While there, I took the opportunity to visit All Saints Catholic Cemetery & Mausoleum for a few minutes. Such a visit counts, I think, as social distancing. Few other (living) people were there, all of them way off in the distance. I don’t think I came within 200 feet of another living soul.
All Saints is enormous, with two sections straddling N. River Road (US 45), and is just west of the Des Plaines River. It’s also across the road, Central Road, from the Shrine of Our Lady of Guadalupe, which I visited back in 2011.The eastern lobe is the oldest section, opening in 1923. It’s dense with upright stones.
And a handful of private mausoleums.
Curious, I looked up Sherman J. Sexton (1892-1956). In the 19th century, his father founded John Sexton & Co. (Sexton Quality Foods), which evolved into a major Chicago-based national wholesale grocery. Sherman Sexton ran it for much of the 20th century. After much M&A, a corporate descendant is still in the wholesale food business.
Find-A-Grave lists a number of notables buried at All Saints: pro sports players, Congressmen, others. The only one I knew was sportscaster Harry Carey, though I’ve also heard of the band Nine Inch Nails. James Woolley, the group’s keyboardist for a time, reposes at the cemetery. I didn’t come looking for notable graves anyway.
The western section is much larger and includes upright stones, memorials flush with the ground, and a lot of land for expansion.
Along with statues of Jesus and saints and other figures.
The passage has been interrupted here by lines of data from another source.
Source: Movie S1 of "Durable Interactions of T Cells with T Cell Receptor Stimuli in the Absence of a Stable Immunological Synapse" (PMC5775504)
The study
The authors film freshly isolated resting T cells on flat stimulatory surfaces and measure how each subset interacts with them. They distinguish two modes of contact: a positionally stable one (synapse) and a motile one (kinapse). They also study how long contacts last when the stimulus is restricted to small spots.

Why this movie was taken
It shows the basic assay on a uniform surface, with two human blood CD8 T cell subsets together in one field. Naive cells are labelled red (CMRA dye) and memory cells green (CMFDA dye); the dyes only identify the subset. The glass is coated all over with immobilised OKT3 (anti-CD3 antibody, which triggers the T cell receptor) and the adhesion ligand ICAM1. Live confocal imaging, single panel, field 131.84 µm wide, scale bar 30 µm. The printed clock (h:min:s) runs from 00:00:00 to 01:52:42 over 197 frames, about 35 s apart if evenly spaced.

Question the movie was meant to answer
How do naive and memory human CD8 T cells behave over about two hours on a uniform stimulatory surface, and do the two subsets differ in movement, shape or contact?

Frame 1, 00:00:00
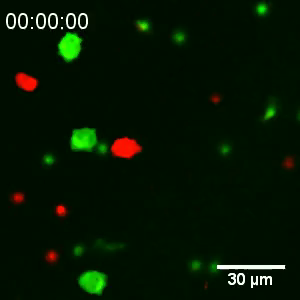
Resting human CD8 T cells are settling onto glass that offers the same signal everywhere: OKT3 crosslinks CD3 and triggers the T cell receptor, while ICAM1 engages the integrin LFA-1. In T cells generally, receptor signalling switches LFA-1 to its high-affinity form and drives actin polymerisation at the cell edge, so a round cell flattens into a broad contact. If actin-driven spreading stays balanced around the rim, the cell holds its place as a synapse; if symmetry breaks into a front and a rear, it crawls while still signalling, as a kinapse. Because the stimulus has no edges or gradient, any choice between these modes, and any difference between CMRA-labelled naive and CMFDA-labelled memory cells, should come largely from the cells themselves.

Cells are at mixed stages of engagement. Three memory and two naive cells already have bright footprints roughly 10–13 µm across, some with angular or spiky margins, so both subsets can respond early. Most others show only small, dim spots of about 5 µm, probably the undersides of round cells that have just touched down, caught by a confocal plane near the glass. One memory cell is small but tapered, possibly polarising. A single frame cannot show which of these contacts are stable or motile.

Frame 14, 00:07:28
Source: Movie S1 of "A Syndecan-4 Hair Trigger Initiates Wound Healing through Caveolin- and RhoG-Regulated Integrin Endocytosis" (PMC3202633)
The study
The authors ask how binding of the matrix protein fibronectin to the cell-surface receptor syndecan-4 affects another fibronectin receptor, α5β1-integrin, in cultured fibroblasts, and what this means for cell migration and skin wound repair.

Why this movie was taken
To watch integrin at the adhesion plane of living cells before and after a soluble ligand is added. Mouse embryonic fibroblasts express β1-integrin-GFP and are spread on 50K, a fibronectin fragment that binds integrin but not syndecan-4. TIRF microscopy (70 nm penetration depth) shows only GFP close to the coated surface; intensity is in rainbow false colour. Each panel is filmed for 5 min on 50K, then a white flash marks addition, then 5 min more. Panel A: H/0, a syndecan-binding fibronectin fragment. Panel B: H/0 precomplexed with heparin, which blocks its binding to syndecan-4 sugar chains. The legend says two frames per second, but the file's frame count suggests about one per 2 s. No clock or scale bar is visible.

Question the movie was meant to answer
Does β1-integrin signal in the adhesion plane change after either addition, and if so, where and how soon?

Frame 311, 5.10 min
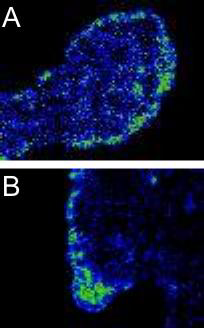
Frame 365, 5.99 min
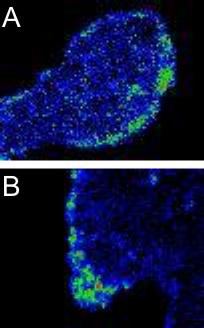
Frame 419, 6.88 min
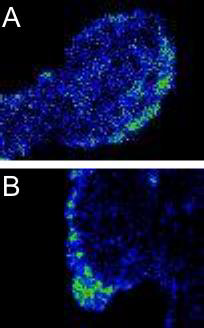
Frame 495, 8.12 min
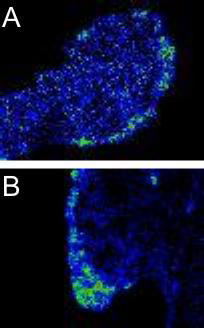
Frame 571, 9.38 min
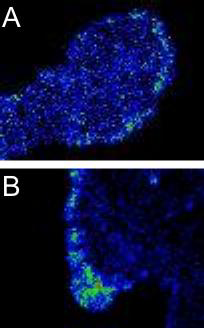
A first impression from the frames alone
Adhesion sites in one cell lose integrin in sequence, not together. Seen: the neck patch is already weaker when filming resumes, the lower distal rim and lower rim fall from about 7.4 min, and the upper distal rim and ventral cluster fall at about 8.75 to 9.1 min. Soluble ligand should reach all exposed membrane within seconds, so onsets spread over almost four minutes suggest a site-specific threshold such as adhesion age, tension or syndecan-4 density, or a signal that spreads through the cell. This ordering is inference from one cell, and the neck step coincides with the recording break.

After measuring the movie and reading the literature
Apparent adhesion-loss order mixed with imaging jumps
All eight adhesion regions measured in one treated cell dim after the ligand is added, at unequal rates, but the reported site-by-site order cannot be trusted because its early and middle steps fall on a filming break and a sudden jump in image sharpness, and the same fits spread about as widely without active ligand.

The tests needed to prove an order of onsets could not be completed: the movie has no focus record, the order could not be tested in a second H/0-treated cell, and my check of outline sharpness was inconclusive. What follows rests on one cell and eight sites.

H/0 was added to a fibroblast held by small integrin clusters. The first reader saw the neck dim first, the lower distal rim at about 7.4 min and the upper distal rim near 9 min. The raw traces do fall in about that way.

Two of those steps fall on imaging events. The neck step spans the recording break, when the picture shifts by about 3 pixels and the heparin control also darkens. The interior near the neck falls 35% while the interior under the upper distal rim rises 17%, the same gradient as the rim. The lower distal step falls on a jump in sharpness between frames 457 and 459, clear in three of eight sites and strongest at the pole, -40%. I infer a refocus. A similar sharpness jump occurs in Movie S2 panel C before any ligand.

After the jump eight of eight sites fall 26-48% and the interior 6-14%. Fitted onsets spread over 72 frames, against 54 and 110 before ligand and 62-82 in the heparin panel. So the spread is no evidence of a ligand-driven sequence.

Several results go the other way. After the jump 15 of 28 site pairs have separated onset intervals, against 4 and 0 before ligand. Inside the blurred stretch, pole and lower distal rim hardly change (-3, -7%) while five other sites fall 27-38%; later the distal sites fall fastest. Interior and rim fluctuations are not shared. Unequal rates are therefore likely. But upper distal, said to be last, already falls 29% in the blurred stretch, which does not fit a simple neck-to-pole wave. Some loss is not ligand-specific: sites lost 5-45% in the first 149 frames, and heparin-panel edges fall 12-37% late.

Movie S2 panel A, the only other H/0-responding panel, shows one corner, so the order cannot be tested there. Its step frames differ but straddle another sharpness jump.

The paper reports pooled loss, 20 adhesions per cell in nine cells, with no onset order in the text, figures and supplement I looked at. Adhesion-to-adhesion variation in disassembly is known, without an obvious effect of position (PMC3136503).

Conclusion: the stated order is mainly an imaging artefact (about 0.7) over the published loss. A delayed distal loss is possible but unproved (0.12), and its cause is untested.

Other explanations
1. Real site-specific onset, distal sites last. For: distal pole and lower distal change by -3 and -7% in 311-457 while upper rim, lower rim, neck sites and upper distal fall 27-38%, then fall fastest after frame 461; 15 of 28 pairs separated. Against: the hold sits inside the blur, where defocus can hide or offset loss; onset spread matches no-ligand windows; upper distal falls early (-29%), against a simple neck-to-pole wave; one cell. About 0.12.
2. Proximal membrane lifts or the cell retracts. For: neck interior and rim drop together; area 18,107 to 17,299 px. Against: it falls inside the break, so tilt or focus fits as well. About 0.1 as the main account, 0.3 as a contributor to the neck step.
3. Ordinary turnover or bleaching at unequal rates. For: 5-45% loss over frames 1-149 and 12-37% at heparin-panel edges late. Against: panel A was nearly steady in 151-299 (mean +1%) and its late mean loss (-38%) exceeds the heparin panel's (-21%). About 0.08.

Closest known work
PMC3202633 (opened, source): same integrin loss from adhesions after H/0; pooled, no order. Nearest for the idea: PMC3136503 (opened, passages): TIRF of paxillin in 21 NIH 3T3 cells; individual disassembly rates vary, with no obvious effect of location; no stimulus, other marker. PMC6435757 (opened, passages): RhoG loss slows microtubule-driven adhesion disassembly; counts after nocodazole washout, not site onsets. PMC3605578 (opened, passages): syndecan-4 phosphorylation controls integrin recycling; no order after ligand. PMC5092051 (seen in search only): front and rear adhesions turn over differently in epithelial cells. Left as new: only an unproved rate difference between sites of one H/0-treated cell.

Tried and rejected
Angular rim kymograph: showed the order but also a boundary near frame 460. Blur matching: defocus explains much, not all. Outline sharpness by sector: inconclusive, does not confirm refocus. Change points over 311-609: pole pinned to the jump. Change points in separate windows with placebo windows: spread like no-ligand windows, but more separated pairs after the jump; step fits on trends place onsets poorly, so no onset times are claimed. An earlier draft of mine said most traces share the same bumps and that mmc3 lacks the order; neither survives. Literature: nothing found in 8 searches on ordered adhesion loss after syndecan-4 ligand. No repeated frames except the flash, 303-309.

The archdiocese must have seen which way the demographic wind was blowing in the 1950s, namely to the suburbs, and so acquired a lot more land for the cemetery while the getting was good. The western section opened in 1954.
The ’70s-vintage community mausoleum, like the cemetery itself, is large. I don’t know that I’ve seen a larger one. It includes a number of wings and looks something like a NASA office building.
I didn’t go inside, but I did take a look at the statues lined up outside. Place of prominence is for Jesus. At least, I’m pretty sure that’s Him.
Six Apostles line up on either side of Jesus.Not long before I left, I drove to one of the edges of the western section, past graves that were clearly for children. Three people were standing there. I drove on and parked at some distance from them, to take a look at St. Benedict, pictured above.
When returning to my car, I looked back in their direction.
They had released balloons into the sky.